Organizations VP on Board of Fair Housing of Marin. (FHOM) Various ADR Panels and membership organizations. See website fr details www.privatecourts.com
Expert: Melanie Nathan Date: 7/4/2008 Subject: child support
Question I am currently going through a divorce. I had a child from a previous relationship when my husband and I got married. Because my daughter's real father was never in the picture (there is no father listed on her birth certificate) my husband assumed the role of her father but never legally adopted her. We were together 10 years. My question is can I find him to be financially responsible for her along with the three children we had together (child support?) He claimed her on his taxes every year and used her as a dependent whenever he needed to. I live in the state of New York. i just don't understand how they can just drop her and he has no responsibilty towards her.
Answer Your Husband has no legal duty to support this child as he is not listed on birth certificate, he is not a biological parent and he did not adopt her. So that is correct. However the fact that he was your husband could mean that there is a "presumption of paternity," due to your marriage. The question then would be the date of marriage and her birth date and if the times coincided. He may then order a paternity test and the presumption could fall away. So that claim would unlikely succeed.
Then, the fact that he claimed her on his taxes:
1. Did you file jointly? - if you did then it may be a valid filing against your own income or joint income;
2. If you bring this up and if it were illegal to claim her, you could be complicit if you filed jointly.

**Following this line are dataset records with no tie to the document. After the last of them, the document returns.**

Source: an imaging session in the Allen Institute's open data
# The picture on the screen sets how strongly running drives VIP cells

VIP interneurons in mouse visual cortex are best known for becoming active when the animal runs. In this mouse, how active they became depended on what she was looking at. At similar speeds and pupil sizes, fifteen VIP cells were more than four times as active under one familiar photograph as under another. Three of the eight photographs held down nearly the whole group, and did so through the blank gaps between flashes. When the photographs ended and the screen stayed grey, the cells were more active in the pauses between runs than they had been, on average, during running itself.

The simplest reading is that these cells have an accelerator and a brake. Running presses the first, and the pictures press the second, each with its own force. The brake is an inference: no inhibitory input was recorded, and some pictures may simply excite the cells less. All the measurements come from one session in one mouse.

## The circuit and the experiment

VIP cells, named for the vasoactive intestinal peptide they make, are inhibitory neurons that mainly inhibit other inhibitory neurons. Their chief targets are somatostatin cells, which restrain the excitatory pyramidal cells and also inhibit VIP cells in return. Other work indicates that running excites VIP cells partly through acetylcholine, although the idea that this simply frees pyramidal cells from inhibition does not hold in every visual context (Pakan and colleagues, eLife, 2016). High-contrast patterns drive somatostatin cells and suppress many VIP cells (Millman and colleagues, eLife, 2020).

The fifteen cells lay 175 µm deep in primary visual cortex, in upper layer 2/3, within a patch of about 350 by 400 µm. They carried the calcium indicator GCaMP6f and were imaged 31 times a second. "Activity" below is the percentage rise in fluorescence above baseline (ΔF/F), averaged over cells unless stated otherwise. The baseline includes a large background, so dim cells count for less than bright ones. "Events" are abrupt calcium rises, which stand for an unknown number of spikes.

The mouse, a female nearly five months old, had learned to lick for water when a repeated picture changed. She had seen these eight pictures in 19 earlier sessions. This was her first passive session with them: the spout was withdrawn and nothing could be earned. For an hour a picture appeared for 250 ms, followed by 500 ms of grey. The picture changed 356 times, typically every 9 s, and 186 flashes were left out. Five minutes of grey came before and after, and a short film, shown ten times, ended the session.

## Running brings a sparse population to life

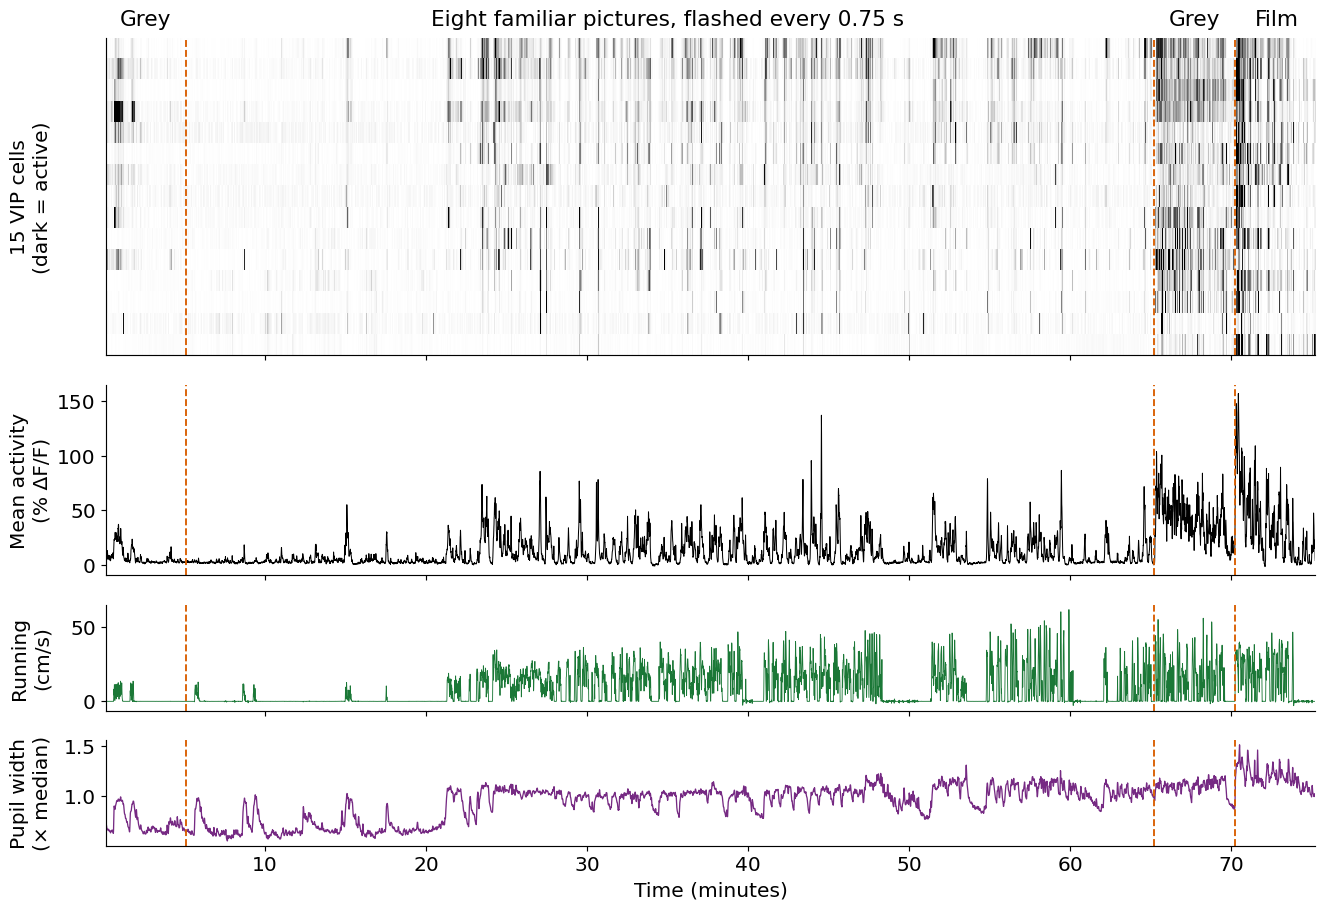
The mouse supplied her own experiment on brain state. Until minute 21 she ran for only 3% of the time that pictures were showing. Then her pupil widened by more than half, and she ran for 55% of the rest. The VIP cells, almost silent at first, came to life with her. Activity averaged 3.7% when she was still and 19% when she ran. Fourteen of the fifteen cells followed running speed, with correlations from 0.11 to 0.63.

A wide pupil was not enough. When she stood still with her pupil nearly as wide as in running, activity was only 4.2%. Running predicted 42% of the variation in population activity in held-out stretches of the hour, or half that without the busiest cell. Pupil size predicted 21% alone and added nothing to running. This fits an input tied to locomotion, such as the cholinergic drive described by others.

The work was shared unequally. The median cell produced 1.8 events a minute. The busiest produced 52 and supplied 58% of the summed event amplitude, so it weighs heavily in any average. It was also one of the two brightest, and allowing for brightness its share was about a third. In half of all flash cycles no cell exceeded 30% ΔF/F.

## Three pictures take away most of the effect of running

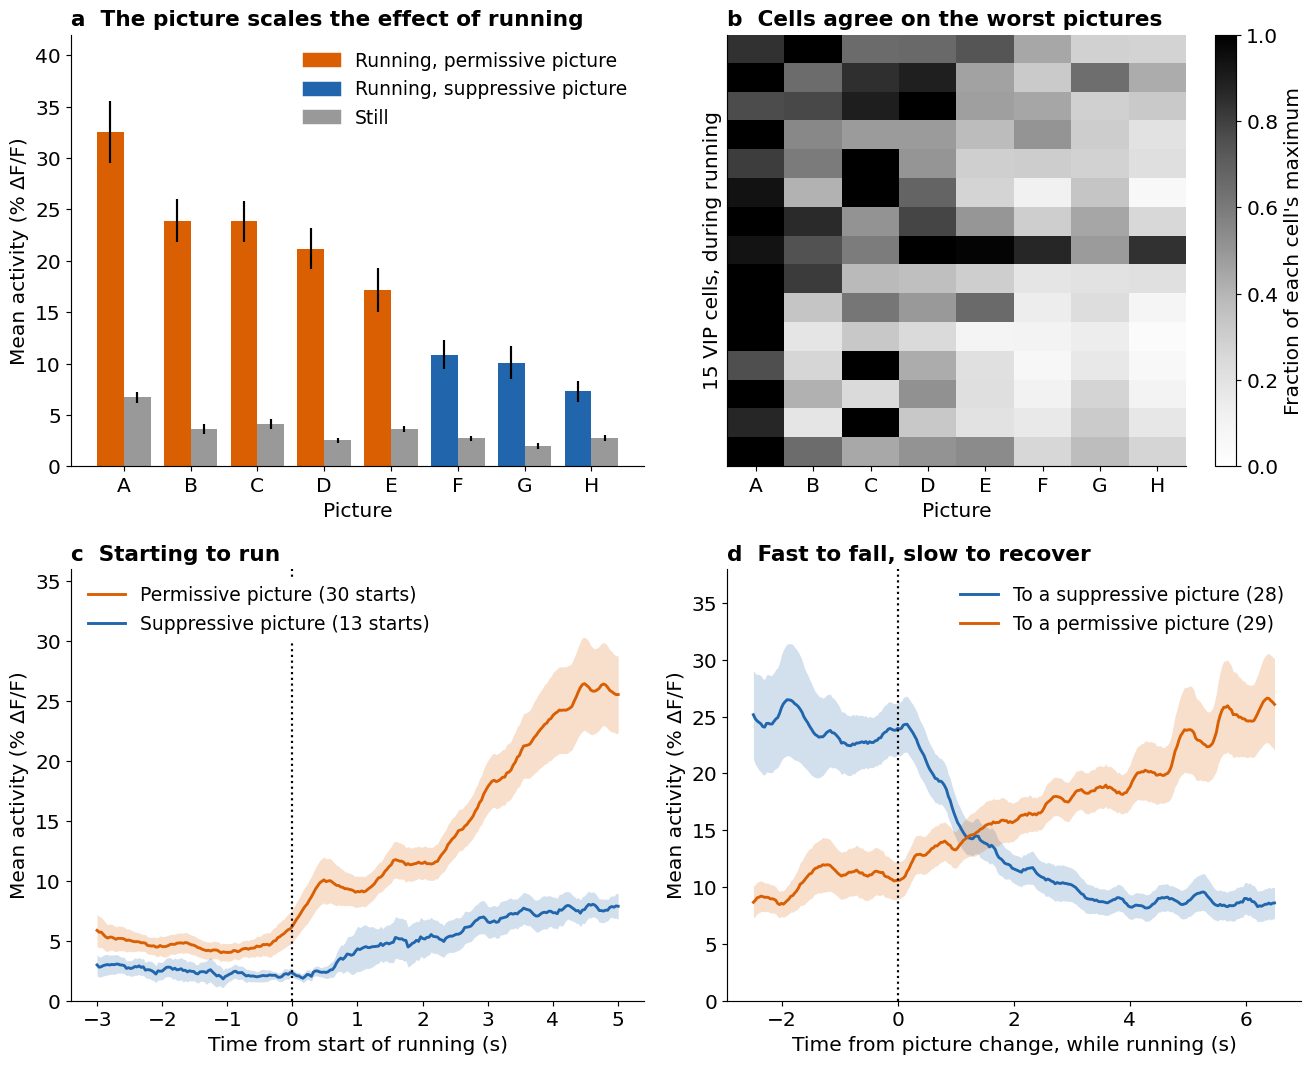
During running, activity ranged from 7% under the least effective picture to 33% under the most effective (panel a; bars and bands show standard errors). That is a 4.5-fold difference, with a 95% interval of 3.2 to 6.3. At rest the range was only 2% to 7%. Thirteen of the fifteen cells distinguished the pictures during running beyond what shuffled labels allow (p < 0.001).

The cells differed in their favourite picture but agreed on the worst. Every cell had its lowest activity under one of the same three pictures (F to H in panel b), and those three came last in both the earlier and the later half of the running data. I call them suppressive and the other five permissive, although the pictures really form a graded series. Activity during running was 9% under the suppressive pictures and 23% under the permissive ones. The median cell produced 1.4 events a minute under the first group and 5.5 under the second.

The picture scaled the response to running. When the mouse set off under a permissive picture, activity rose by 12.5 percentage points within two to four seconds. Under a suppressive picture it rose by 3.9 points (30 and 13 starts, p = 0.006; panel c), although she gained about 25 cm/s in both cases. Adding a fixed amount for each picture raised the predicted share of population activity from 42% to 51%. Letting the picture also multiply the effect of running raised it to about 57%. Single cells were much less predictable, at a median of 19%. The scaling needs no special mechanism: two inputs that simply add, followed by a steep threshold in the cell or the indicator, predicted activity just as well.

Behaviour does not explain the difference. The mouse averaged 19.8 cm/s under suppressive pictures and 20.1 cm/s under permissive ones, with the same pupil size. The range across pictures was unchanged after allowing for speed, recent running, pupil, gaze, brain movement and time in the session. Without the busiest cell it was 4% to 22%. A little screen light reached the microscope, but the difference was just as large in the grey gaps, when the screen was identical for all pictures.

3. If he claimed your daughter on a separate tax return - only his name- then you may be able to use that fact on negotiations with him to try and get him to help with her support.
HOWEVER, that all said, there is absolutely no reason why he should be responsible for someone else's legal obligation, just because he treated your daughter as if his own when you were married. As long as someone else has the obligation that is whom you should be going after for child support for first daughter. That is how the law views it. It would be unfair to expect someone who never took on the legal obligation to continue to provide the child support simply because they kindly took on someone else's duty while married to you.
Sorry, but no way around the law. Child support is always the obligation and duty of the adoptive or biological parent of the child - that is the person who signed up for the obligation.